Les sanctions américaines contre des bourses telles que Garantex compliquent la situation pour les partenaires commerciaux étrangers. Par exemple, les outils AML doivent être utilisés pour garantir qu’aucune pièce « sale » (« contaminée ») ne soit acquise et ne finisse sur les bourses occidentales. Il est cependant difficile d’éviter les sanctions occidentales qui pénalisent ceux qui souhaitent mettre en sécurité des fonds légaux. Il s’agit par exemple des exilés ou des citoyens russes vivant à l’étranger pour d’autres raisons.
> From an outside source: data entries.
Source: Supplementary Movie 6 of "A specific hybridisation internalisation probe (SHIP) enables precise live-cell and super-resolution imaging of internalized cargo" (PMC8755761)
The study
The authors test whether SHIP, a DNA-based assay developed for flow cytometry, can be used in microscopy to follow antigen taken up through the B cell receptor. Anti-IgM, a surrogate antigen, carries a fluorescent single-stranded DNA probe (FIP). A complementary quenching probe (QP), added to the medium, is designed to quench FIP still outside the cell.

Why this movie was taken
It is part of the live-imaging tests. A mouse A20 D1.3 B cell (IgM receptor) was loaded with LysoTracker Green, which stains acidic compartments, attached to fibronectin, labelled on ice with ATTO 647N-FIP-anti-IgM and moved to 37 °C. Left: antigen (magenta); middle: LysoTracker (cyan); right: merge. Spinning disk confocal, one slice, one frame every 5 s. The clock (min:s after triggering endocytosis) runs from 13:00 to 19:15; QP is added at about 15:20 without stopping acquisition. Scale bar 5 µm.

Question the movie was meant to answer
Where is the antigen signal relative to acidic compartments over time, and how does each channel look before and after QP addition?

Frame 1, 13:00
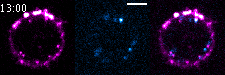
This B cell gathers antigen through its IgM receptors. In B cells generally, bound anti-IgM crosslinks receptors into clusters, triggers signalling through Igα/Igβ, and is taken up both by clathrin-coated pits and, for activating antigen, by a clathrin-independent route that uses endophilin A2 (PMC8419706). Endosomes then carry it into increasingly acidic late endosomes and lysosomes, where natural antigen is cut into peptides for MHC class II. LysoTracker accumulates in those acidic compartments. FIP shines both on the surface and inside, so fluorescence alone cannot separate the two; QP, which should reach only exposed FIP, is about to test which antigen is still outside.

Thirteen minutes after warming, much of the antigen still lies at or close to the plasma membrane, tracing the cell outline. Receptors have gathered it unevenly, with the largest clusters along one side, probably an early or partial cap. Smaller puncta just inside the outline are candidate endosomes, but in one slice some could be membrane folds. The acidic compartments are few and also peripheral, perhaps because a large nucleus fills the dark centre; B cells are also reported to send antigen first to peripheral processing endosomes, which gather near the nucleus only after 30 to 60 min (PMC10649364). One overlaps antigen directly beneath the big clusters, suggesting delivery into an acidic compartment, although optical blur could merge neighbours. Another sits beside an antigen punctum without merging, so antigen and acidic compartments are still mostly separate.

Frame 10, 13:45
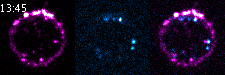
The cell holds its surface antigen cluster in place while its internal compartments keep moving. The large receptor clusters barely shift over 45 s, as expected for crosslinked receptors, perhaps anchored by cortical actin. Antigen puncta well inside the outline come and go within seconds, fitting small endosomes moving through a single slice. One stays near the cell's middle until about 13:30, so the nucleus probably does not fill the whole dark centre as I suggested.

Along one flank, two acidic compartments become distinct and brighter from about 13:20, through drift into focus or greater LysoTracker accumulation. An antigen punctum appears against one by 13:40 and is still beside it, unmerged, at 13:45. This could be docking before fusion or a chance encounter. Beneath the cap, an acidic compartment persists with antigen overlapping its edge, but blur from the intense surface signal keeps delivery there unproven. Most antigen remains peripheral and outside acidic compartments.

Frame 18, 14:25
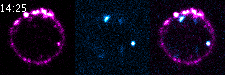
The cell appears to bring one antigen-carrying endosome together with its acidic compartments, strengthening the docking idea over a chance encounter. On the flank, the antigen punctum stays against the upper compartment, then slides round it into the gap between the pair by about 14:00 to 14:10. The two compartments draw close by 14:20, and at 14:25 a single acidic spot coincides with the antigen. Tethering followed by fusion would deliver antigen to a degradative compartment this way. However, the second compartment may have left the slice, and vesicles stacked within the resolution limit would look the same, so lasting co-movement would be better evidence.

Beneath the cap, one acidic compartment brightens from about 14:00 while its neighbour fades after 13:50, probably from movement through the slice. It lies beside the surface antigen, mostly separate from it. The cap itself holds its place, and most antigen remains peripheral, outside acidic compartments, before QP arrives.

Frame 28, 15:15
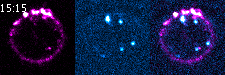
The cell keeps its acidic compartments in contact with antigen-carrying endosomes, and one contact lasts about half a minute. On the flank, the antigen that met an acidic spot at 14:25 stays with it until 14:55. The two part by roughly half a micrometre at 14:35, rejoin, then shift along the flank together and dim together. This shared movement favours docking over a chance encounter, and leaves early delivery possible. The brief separation argues that they had not fully fused by 14:35. By 15:10 an acidic spot is bright there again without antigen; it could be another compartment entering the slice, or the same one after antigen has left it.

Deeper in, another acidic compartment appears at 14:40 with faint antigen overlapping it, then brightens. Antigen is faint there around 15:00, then lies against its side at 15:15, so one endosome may be lingering or several may be visiting. Beneath the cap, both acidic compartments become more distinct, probably through focus or clustering.

Surface antigen remains bright, giving the pre-QP baseline. Opposite the cap it has slipped by about a fifth since 13:00, so bleaching, endocytosis or movement toward the cap is slow. The LysoTracker background rise at 15:15 extends outside the cell, so it does not indicate acidification.

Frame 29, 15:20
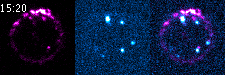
The cell's exposed antigen is starting to go dark as QP arrives, while its candidate endosomes keep their signal. Within 5 s, FIP dims around the whole plasma membrane, and one bright cluster beside the cap loses most of its fluorescence. QP has probably hybridised with accessible FIP, silencing the dye while the antigen stays on its receptors. The deep antigen punctum and the acidic compartments stay bright, arguing against bleaching or focus loss.

The cap loses less visibly: it holds far more dye, its centre was saturated on display, and QP may still be penetrating it. Some of its antigen could also already sit in pits or vesicles. Two puncta just beneath it now stand apart from the fading surface, which favours endosomes over the membrane folds I raised earlier, though later frames must confirm it.

The deep punctum shifts from the side to the upper edge of its acidic compartment, still touching but mostly separate, so this antigen appears internalised but not clearly delivered there.

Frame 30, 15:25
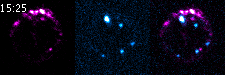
The cell's sparse surface antigen is now almost silent, 5 s after QP's first effect. FIP fades to near background along the plasma membrane opposite the cap and weakens on both flanks. Loss this fast and widespread fits DNA hybridisation at an exposed surface; endocytosis would have to move the antigen inside rather than darken it, and is unlikely to clear so much membrane in 5 s.

The deep antigen punctum keeps its brightness, as expected if an intact membrane shields its FIP from QP. It slides from the upper edge to the outer side of its acidic compartment and now stands slightly apart, so it is most likely internalised but not fused with that compartment. A punctum beneath the cap also persists, strengthening its endosome reading.

The cap and a flank cluster remain bright, perhaps mixing incompletely quenched surface antigen with antigen already enclosed. LysoTracker background falls inside and outside the cell, so sharper acidic spots need not mean stronger acidification.

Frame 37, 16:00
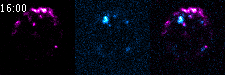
The cell's cap now loses exposed antigen to QP more slowly than the sparse membrane did. Sparse surface FIP fades only slightly further, so its fast phase is over, but the cap drops by about another third between 15:25 and 16:00 and the flank cluster also keeps fading. QP is therefore probably still reaching antigen in dense or folded membrane. What remains may be enclosed in pits or vesicles, packed too tightly for QP, or not yet hybridised; slow mixing in the medium alone would not explain why the sparse membrane finished first.

The deep punctum almost vanishes at 15:30 but returns at 15:35, fitting movement through the slice rather than quenching. It then travels outward in step with its acidic neighbour, yet the gap between them widens from about 0.8 to over 1 µm, so they may share a track or cytoplasmic flow but are not fused, and close tethering is less likely. Another antigen punctum emerges by 15:50 beside the large acidic compartment, with a small acidic spot against it, and brightens by 16:00, probably an endosome entering focus.

Small acidic spots fade; one first drifts inward from beneath the cap. The large compartment dims only slightly around 15:50 and recovers, so movement through the slice explains this better than bleaching, dye dilution by added QP or a general loss of acidity.

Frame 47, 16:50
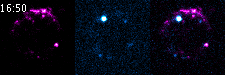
The cell appears to consolidate acidic compartments beneath the cap. Two touching lobes persist until about 16:25, then become one compact, intense spot by 16:35 that stays round at 16:50. Its total signal barely changes, which fits lobes drawing together better than added acidity. Homotypic fusion or tight clustering could do this, but saturation of the spot may hide remaining lobes. Faint antigen signal coincides with the spot, more than in other acidic spots of similar LysoTracker brightness. This may be shielded antigen already in an acidic compartment, although antigen just above or below the slice could contribute.

The deep flank punctum is missing at 16:05 and 16:10. At 16:15 an antigen punctum appears over a micrometre further along the flank, and is much brighter from 16:20, still about 1 µm from an acidic spot that has moved the same way. If it is the same endosome, its FIP is still shielded over a minute after QP's first effect, and the gain reflects focus or merging endosomes; it could also be another endosome. The acidic spot fades after 16:25.

The cap has stopped dimming and stays near the level reached at 16:05, which argues against continuing bleaching and suggests a fraction that QP cannot silence. The punctum beneath it persists. Another small punctum near the opposite membrane, visible from 16:30, may be an endosome.

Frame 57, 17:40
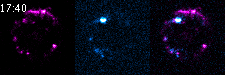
The cell is bringing shielded antigen and acidic compartments into closer contact, mostly without mixing their contents. Beneath the cap, antigen puncta flank the large acidic compartment on both sides, and faint antigen signal still coincides with the compartment itself. One punctum brightens from about 17:10 between it and a small acidic neighbour, partly overlapping that neighbour. By 17:40 the neighbour is less distinct and the punctum abuts the large compartment, perhaps docked. The large compartment stretches from round to oval, so a flexible cluster now seems at least as likely as the fusion I suggested.

Along the flank opposite the long-lived punctum, several antigen puncta sharpen. QP is still present, so these are more likely endosomes entering focus than newly exposed antigen. One carries weak LysoTracker from about 17:15 that strengthens to a clear coincidence at 17:40, so it may be an endosome that is acidifying or meeting a lysosome, but it needs longer co-movement. Lower on that flank, another punctum stays for over half a minute beside a group of dim acidic spots without merging.

The long-lived punctum stays bright without a clear LysoTracker partner, consistent with antigen held in a weakly acidic endosome. The cap persists, while the punctum beneath it fades after 17:15, probably leaving the slice.

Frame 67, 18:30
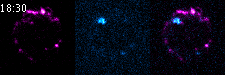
The cell keeps its main acidic compartments gathered beneath the cap, now as a visible cluster. The oval spot becomes notched by 17:50 and loses about two fifths of its LysoTracker signal by 18:00, then partly recovers while showing shifting lobes, with two bright ones at 18:20. That favours several lysosomes or late endosomes jostling together and moving through the slice over the fusion I suggested at 16:50. The faint antigen signal at its centre weakens as well, so both may have left focus. An antigen punctum stays against the cluster's inner side in most frames without merging, so docking seems plausible, but delivery remains unproven.

The flank punctum that coincided with an acidic spot at 17:40 loses most of that LysoTracker by 17:45 while its antigen persists, so the two probably overlapped for only about half a minute or the acidic partner left the slice. Nearby acidic spots fade by 18:20, and others appear briefly elsewhere, as expected for vesicles crossing one slice.

The long-lived punctum dims between 17:45 and 18:00 and recovers by 18:05, which fits a focus change because quenched FIP should not regain its signal. It is still bright about three minutes after QP's first effect, without a clear LysoTracker partner. The cap also persists, but its ragged, looping edge suggests membrane ruffles, so some of its signal may be incompletely quenched surface antigen.

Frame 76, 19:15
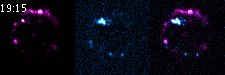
The cell ends the recording with shielded antigen meeting acidic compartments at two sites, though most antigen is still outside them. The cluster beneath the cap brightens to its highest signal of the movie and shows three lobes by 19:00, with fainter LysoTracker beside it, fitting lysosomes or late endosomes gathering or entering focus. The antigen punctum on its inner side fades by about 18:50, weakening my docking idea there. Another appears on the membrane-facing side by 18:50, brightens and partly overlaps the outer lobe to 19:15. On the nearby flank, a brightening antigen punctum coincides with LysoTracker from 18:55 in every frame to the end, their centres too close to resolve. If this is the endosome that carried LysoTracker around 17:40, it may be acidifying or meeting a lysosome again. Both sites could be docking or early delivery, but neither proves fusion. Two acidic spots opposite the cap persist without bright antigen, so not every acidic compartment has gathered beneath it.

A punctum just beneath the cap from 18:45 to 18:55 is followed by one about 1 µm deeper from 19:00 to 19:10. If they are the same endosome, it moved inward at roughly 0.2 µm/s, a speed compatible with motor transport. The long-lived punctum blurs and dims from 19:05, more likely leaving the slice than being quenched. The cap remains bright nearly four minutes after QP's first effect, at a level steady since about 16:05, so its signal alone cannot be taken as internalised antigen.

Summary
The B cell binds anti-IgM through its IgM receptors, gathers it into clusters and, as known from other work, internalises it toward acidic late endosomes and lysosomes. From 13:00 to 15:15, most antigen lay along the plasma membrane, with the largest clusters forming a stable cap. A few candidate endosomes lay inside and touched acidic compartments; one pair stayed and moved together from about 14:25 to 14:55 before antigen was lost from view.

At 15:20 QP began silencing exposed FIP, and by 15:25 sparse surface antigen was nearly dark, while a deep punctum beside an acidic compartment stayed bright. That punctum was lost for two frames at 16:05; a brighter one, possibly the same, then persisted from 16:15 to 19:00, which fits antigen shielded by an endosomal membrane. The cap lost at least half its signal by about 16:05 and then stayed steady, so it probably holds enclosed or otherwise inaccessible antigen, perhaps with some incompletely quenched surface antigen. Acidic compartments gathered or came into focus beneath the cap, forming a lobed cluster by 19:15. Faint antigen signal coincided with that large compartment for much of the time after QP, a bright punctum overlapped its outer lobe at the end, and a flank punctum coincided with weak LysoTracker around 17:40 and from 18:55. None of these proves delivery.

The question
The movie answers partly. Antigen was mainly at the membrane before QP (13:00, 15:15), and its bright internal puncta lay mostly beside acidic compartments rather than in them. QP removed over nine tenths of the displayed signal from sparse membrane opposite the cap within 10 s but spared a deep punctum (15:15 versus 15:25), making the remaining puncta easier to see at 17:40. Acidic spots also stayed visible across QP addition; the brief background change at 15:15 to 15:20 extended outside the cell, and the large acidic compartment kept nearly the same total signal to 16:50, so no clear QP effect on acidity appears. By 19:15 overlap was still partial and local. One slice, optical blur, display saturation and the persistent cap prevent a firm measure of delivery or of total internalised antigen.

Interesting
First, the cap dimmed over about 45 s, much more slowly than sparse membrane, and then kept its signal to the end. Dense receptor clusters or membrane folds may exclude QP, or the antigen may sit in closed pits. In the authors' companion recording at 10 min, even a dense surface cluster lost most of its FIP within about 10 s while an unquenched anti-IgM label stayed, so density alone need not block QP. I am confident of the persistence, not the cause. Adding QP to cells kept on ice, then using an acid wash or a membrane-impermeant antibody against anti-IgM, would help separate these.

Second, acidic compartments concentrated beneath the cap, although two small ones persisted opposite it. B cells can polarise lysosomes toward antigen at an immune synapse, and this may be similar. Confidence is low to moderate in one slice of one cell. Volumetric imaging with a centrosome marker, with and without microtubule disruption, would test it.

Third, the long-lived punctum lacked a clear LysoTracker partner for minutes, while a neighbouring endosome gained LysoTracker more than once. Endosomes of similar age may thus differ in acidity, and the first may be slowly maturing or recycling. Confidence is low, because its identity was interrupted by focus changes and LysoTracker was dim. Tracking in three dimensions with Rab5, Rab11 and LAMP1 markers would identify it.

Terreur contre son propre peuple

La prétendue légalisation de l’exploitation minière en Russie n’a rien à voir avec les « progrès en matière d’ouverture technologique » célébrés en partie par la communauté Bitcoin. Il s’agit là d’une pure propagande émanant des institutions russes formées à ce sujet, en particulier de Russia Today, le porte-parole des pays étrangers, qui trouve désormais des oreilles ouvertes dans de nombreux cercles occidentaux.

Avec ce sujet, vous arrivez rapidement à un sujet beaucoup plus vaste. À savoir le fait que les Allemands ordinaires n’ont pratiquement aucune idée des conditions défavorables dans lesquelles vivent la plupart des Russes dans leur propre pays, composé de plus de 190 groupes ethniques et nationalités, avec un noyau d’environ 77 % de citoyens d’origine russe. Dans ce pays, le « savoir » est souvent remplacé par la « romantisation », qui recherche un lien métaphysique avec la Russie plutôt qu’avec les réalités.

Seuls quelques Allemands savent à quel point la Russie a institutionnalisé la terreur contre son propre peuple depuis l’ère Poutine. En quinze ans, tous les droits démocratiques (humains) des citoyens ont été pratiquement abolis, la séparation des pouvoirs a été effectivement abolie et l’anarchie et l’arbitraire sont devenus la norme.

De nombreux Allemands, mais aussi des sympathisants d'autres nationalités, ne veulent pas y croire et sont trop heureux de se laisser prendre aux divers instruments de propagande du gouvernement russe. Avec leur évaluation irrationnelle de la guerre d’agression russe, des partis comme l’AfD et l’« Alliance Sarah Wagenknecht » (BSW) apparaissent comme des hommes de main volontaires du régime de Poutine.

Quiconque pense réellement pouvoir trouver un allié dans cet État n’a rien à voir avec Bitcoin et ses valeurs.